In recent years, electric scooter companies have popped up in multiple cities. While some pilot programs have failed (including one in Frisco in 2018), many traffic experts believe this kind of “last-mile” technology will play a key role in future urban mobility as it allows people in dense areas to more easily traverse distances that would otherwise require a significant walk or short car trip.
on the horizon
New technology such as autonomous vehicles will likely change the game one day, although it is difficult to predict with certainty when – or whether – they will come into widespread use. Even helicopters could play a role in Frisco’s transportation future. In 2019, a helipad was built at Frisco Station as the first test site for Uber Elevate. The rideshare company hopes to one day make airborne ridesharing a viable option for people looking to get around the city. But there are no guarantees that will happen.

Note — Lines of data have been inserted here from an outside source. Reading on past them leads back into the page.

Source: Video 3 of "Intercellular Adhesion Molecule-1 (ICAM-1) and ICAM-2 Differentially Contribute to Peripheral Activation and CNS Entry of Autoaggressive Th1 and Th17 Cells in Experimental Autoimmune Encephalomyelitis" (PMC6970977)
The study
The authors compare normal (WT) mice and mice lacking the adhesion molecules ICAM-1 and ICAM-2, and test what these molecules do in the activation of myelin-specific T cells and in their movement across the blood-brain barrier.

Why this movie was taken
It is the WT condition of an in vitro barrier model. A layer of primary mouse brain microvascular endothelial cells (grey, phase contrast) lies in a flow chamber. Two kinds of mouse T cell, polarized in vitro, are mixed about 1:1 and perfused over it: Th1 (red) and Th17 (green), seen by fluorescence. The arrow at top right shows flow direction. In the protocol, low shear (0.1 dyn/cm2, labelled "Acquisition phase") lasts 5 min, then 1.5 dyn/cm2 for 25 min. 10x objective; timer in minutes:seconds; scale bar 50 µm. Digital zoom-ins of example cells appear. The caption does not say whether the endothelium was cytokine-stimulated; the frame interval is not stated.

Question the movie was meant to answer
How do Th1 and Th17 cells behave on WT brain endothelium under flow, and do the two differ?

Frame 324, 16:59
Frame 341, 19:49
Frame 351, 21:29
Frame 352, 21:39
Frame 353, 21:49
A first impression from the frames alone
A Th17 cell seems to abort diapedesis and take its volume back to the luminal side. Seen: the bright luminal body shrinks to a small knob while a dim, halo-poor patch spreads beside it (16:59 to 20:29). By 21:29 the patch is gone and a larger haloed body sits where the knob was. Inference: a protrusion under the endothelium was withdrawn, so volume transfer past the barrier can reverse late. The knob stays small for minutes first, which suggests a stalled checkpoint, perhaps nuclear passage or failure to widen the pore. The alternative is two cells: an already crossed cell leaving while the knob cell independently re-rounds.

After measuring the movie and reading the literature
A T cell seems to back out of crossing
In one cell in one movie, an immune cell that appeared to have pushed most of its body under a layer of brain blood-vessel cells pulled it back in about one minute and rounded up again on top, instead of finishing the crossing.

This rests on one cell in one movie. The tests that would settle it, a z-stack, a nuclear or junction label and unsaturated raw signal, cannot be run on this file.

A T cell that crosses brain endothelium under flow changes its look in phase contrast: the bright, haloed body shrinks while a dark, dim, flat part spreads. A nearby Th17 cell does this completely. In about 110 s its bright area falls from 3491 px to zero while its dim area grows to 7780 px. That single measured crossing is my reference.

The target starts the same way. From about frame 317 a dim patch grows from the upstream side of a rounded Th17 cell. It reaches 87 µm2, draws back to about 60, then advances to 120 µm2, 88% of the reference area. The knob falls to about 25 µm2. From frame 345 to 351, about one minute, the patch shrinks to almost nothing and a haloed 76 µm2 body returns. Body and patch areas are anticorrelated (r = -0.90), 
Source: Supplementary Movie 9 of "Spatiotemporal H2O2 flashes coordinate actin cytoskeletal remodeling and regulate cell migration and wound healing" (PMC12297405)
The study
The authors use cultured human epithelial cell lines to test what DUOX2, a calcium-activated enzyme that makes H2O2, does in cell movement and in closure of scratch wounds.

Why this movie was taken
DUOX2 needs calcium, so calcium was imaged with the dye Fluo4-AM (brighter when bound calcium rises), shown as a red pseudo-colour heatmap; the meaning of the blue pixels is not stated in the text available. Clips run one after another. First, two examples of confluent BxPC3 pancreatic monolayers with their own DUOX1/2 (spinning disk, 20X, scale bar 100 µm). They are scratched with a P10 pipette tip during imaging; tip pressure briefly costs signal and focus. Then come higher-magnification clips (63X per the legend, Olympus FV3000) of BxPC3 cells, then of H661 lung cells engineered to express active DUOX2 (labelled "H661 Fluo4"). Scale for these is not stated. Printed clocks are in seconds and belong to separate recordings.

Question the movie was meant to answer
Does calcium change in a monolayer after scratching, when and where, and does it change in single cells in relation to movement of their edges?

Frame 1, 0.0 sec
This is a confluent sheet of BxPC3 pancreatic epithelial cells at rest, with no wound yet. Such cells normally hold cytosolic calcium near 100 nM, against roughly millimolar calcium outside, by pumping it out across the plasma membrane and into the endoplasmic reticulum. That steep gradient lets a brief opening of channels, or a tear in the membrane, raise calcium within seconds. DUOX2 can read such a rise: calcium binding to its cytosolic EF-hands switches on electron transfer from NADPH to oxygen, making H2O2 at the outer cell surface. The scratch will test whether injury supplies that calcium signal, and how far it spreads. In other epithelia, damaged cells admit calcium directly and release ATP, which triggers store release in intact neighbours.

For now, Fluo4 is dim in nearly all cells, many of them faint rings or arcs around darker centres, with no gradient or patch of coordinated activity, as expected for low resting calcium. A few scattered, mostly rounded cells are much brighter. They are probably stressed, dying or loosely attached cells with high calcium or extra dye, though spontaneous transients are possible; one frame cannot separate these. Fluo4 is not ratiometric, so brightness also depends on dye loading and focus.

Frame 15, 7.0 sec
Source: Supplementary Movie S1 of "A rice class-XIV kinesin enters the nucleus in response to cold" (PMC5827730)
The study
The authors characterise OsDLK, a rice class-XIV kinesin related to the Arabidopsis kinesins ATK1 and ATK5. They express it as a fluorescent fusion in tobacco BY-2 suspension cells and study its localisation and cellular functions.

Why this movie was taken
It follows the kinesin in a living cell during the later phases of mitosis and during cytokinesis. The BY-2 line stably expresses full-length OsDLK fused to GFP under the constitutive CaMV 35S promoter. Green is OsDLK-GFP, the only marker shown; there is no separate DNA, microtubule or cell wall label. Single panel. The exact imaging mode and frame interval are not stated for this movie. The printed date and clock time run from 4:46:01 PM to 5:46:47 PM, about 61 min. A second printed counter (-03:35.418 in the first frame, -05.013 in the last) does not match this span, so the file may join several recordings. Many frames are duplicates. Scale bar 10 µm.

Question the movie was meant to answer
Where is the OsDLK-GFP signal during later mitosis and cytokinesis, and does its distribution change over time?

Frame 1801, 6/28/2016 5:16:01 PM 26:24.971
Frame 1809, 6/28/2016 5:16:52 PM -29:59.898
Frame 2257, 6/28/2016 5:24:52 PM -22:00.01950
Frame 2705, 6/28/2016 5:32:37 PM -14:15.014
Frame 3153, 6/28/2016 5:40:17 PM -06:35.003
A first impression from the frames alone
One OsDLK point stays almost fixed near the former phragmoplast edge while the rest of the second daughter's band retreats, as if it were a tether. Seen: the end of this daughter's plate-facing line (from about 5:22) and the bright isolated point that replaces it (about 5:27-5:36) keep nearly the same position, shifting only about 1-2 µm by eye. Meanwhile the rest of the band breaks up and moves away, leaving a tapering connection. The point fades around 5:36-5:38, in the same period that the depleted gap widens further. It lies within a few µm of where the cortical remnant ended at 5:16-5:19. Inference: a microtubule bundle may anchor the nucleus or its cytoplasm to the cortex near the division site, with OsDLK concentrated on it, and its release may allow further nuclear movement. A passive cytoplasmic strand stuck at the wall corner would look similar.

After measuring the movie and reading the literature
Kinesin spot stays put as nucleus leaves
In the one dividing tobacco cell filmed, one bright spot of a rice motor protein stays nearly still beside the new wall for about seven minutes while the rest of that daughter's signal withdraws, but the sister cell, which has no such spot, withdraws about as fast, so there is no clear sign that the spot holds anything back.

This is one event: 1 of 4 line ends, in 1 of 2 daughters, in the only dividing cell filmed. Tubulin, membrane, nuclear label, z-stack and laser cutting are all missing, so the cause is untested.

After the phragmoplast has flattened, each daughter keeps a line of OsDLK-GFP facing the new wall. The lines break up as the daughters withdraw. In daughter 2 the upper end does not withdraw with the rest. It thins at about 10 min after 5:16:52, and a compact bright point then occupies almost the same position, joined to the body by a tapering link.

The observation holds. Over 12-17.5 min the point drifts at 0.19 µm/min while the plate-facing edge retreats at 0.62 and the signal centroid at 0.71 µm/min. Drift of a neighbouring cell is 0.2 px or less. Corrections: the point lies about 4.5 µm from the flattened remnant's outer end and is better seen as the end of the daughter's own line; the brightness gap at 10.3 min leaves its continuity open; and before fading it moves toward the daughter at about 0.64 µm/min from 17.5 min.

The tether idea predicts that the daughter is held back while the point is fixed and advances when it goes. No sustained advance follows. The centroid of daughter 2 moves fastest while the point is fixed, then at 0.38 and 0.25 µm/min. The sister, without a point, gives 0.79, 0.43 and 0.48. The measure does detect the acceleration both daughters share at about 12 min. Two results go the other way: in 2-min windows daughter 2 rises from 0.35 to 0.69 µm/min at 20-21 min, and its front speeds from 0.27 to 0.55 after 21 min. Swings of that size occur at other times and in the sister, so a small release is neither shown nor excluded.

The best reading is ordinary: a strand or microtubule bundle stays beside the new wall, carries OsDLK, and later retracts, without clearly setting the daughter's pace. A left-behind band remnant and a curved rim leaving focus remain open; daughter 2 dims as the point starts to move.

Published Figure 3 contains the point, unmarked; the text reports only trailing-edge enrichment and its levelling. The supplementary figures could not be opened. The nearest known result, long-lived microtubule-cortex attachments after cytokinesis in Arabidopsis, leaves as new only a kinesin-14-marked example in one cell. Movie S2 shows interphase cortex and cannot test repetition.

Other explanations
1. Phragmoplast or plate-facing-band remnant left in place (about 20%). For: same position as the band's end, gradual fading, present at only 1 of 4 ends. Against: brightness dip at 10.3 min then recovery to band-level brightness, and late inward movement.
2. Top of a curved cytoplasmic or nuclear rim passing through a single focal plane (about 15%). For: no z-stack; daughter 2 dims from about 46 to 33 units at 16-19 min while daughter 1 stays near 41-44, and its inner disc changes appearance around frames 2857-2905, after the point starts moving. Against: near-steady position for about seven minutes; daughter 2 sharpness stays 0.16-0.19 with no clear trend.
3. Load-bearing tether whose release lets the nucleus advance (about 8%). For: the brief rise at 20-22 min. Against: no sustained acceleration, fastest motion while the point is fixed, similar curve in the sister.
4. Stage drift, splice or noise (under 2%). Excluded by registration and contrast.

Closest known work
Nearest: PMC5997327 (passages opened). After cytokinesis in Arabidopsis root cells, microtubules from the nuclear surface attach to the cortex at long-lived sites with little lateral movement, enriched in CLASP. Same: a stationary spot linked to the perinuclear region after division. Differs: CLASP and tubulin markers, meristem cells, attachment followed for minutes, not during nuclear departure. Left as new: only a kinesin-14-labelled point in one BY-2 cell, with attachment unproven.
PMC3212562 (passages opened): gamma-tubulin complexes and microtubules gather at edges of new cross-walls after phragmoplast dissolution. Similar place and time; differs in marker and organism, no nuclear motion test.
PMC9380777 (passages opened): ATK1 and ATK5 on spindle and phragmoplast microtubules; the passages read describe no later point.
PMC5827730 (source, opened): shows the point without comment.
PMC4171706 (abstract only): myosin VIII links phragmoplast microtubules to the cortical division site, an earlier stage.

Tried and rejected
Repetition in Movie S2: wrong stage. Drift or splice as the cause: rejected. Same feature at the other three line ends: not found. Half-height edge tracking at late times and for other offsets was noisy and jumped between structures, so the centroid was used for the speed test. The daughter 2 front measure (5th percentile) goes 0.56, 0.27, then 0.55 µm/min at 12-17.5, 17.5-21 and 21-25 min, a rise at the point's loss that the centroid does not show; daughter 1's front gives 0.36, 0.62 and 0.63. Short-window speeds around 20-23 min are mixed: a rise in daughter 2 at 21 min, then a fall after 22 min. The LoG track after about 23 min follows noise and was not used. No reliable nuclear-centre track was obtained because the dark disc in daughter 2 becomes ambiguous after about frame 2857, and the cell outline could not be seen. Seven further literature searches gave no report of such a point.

Frisco is working with a company called Etalyc as part of a pilot program that uses analytics to evaluate traffic-signal timing (the program is expected to wrap up in spring 2022). Meanwhile, video-analytic technology employing cameras mounted on traffic signals may work to identify potential traffic safety issues. Although the city maintains records of traffic accidents, such technology is designed to pinpoint close calls in regard to crashes as well as other red flags.
Traditional traffic monitoring relies heavily on detection systems that can mine data. In recent years, some vehicles have been equipped with onboard modems, as well as 4G and 5G systems. Automakers pull data from those vehicles, which one day may be available for cities to access. It would obviously come at a cost, but that price point could prove to be more economical than installing additional traditional traffic-monitoring devices.
Currently, top-end traffic signal technology can detect a car in a turn lane and deduce that the driver wants to turn left. In the future, technology may allow cars to communicate directly with the signals instead of with sensors attempting to guess a driver’s intent.
“That would be the ultimate goal,” Moen says.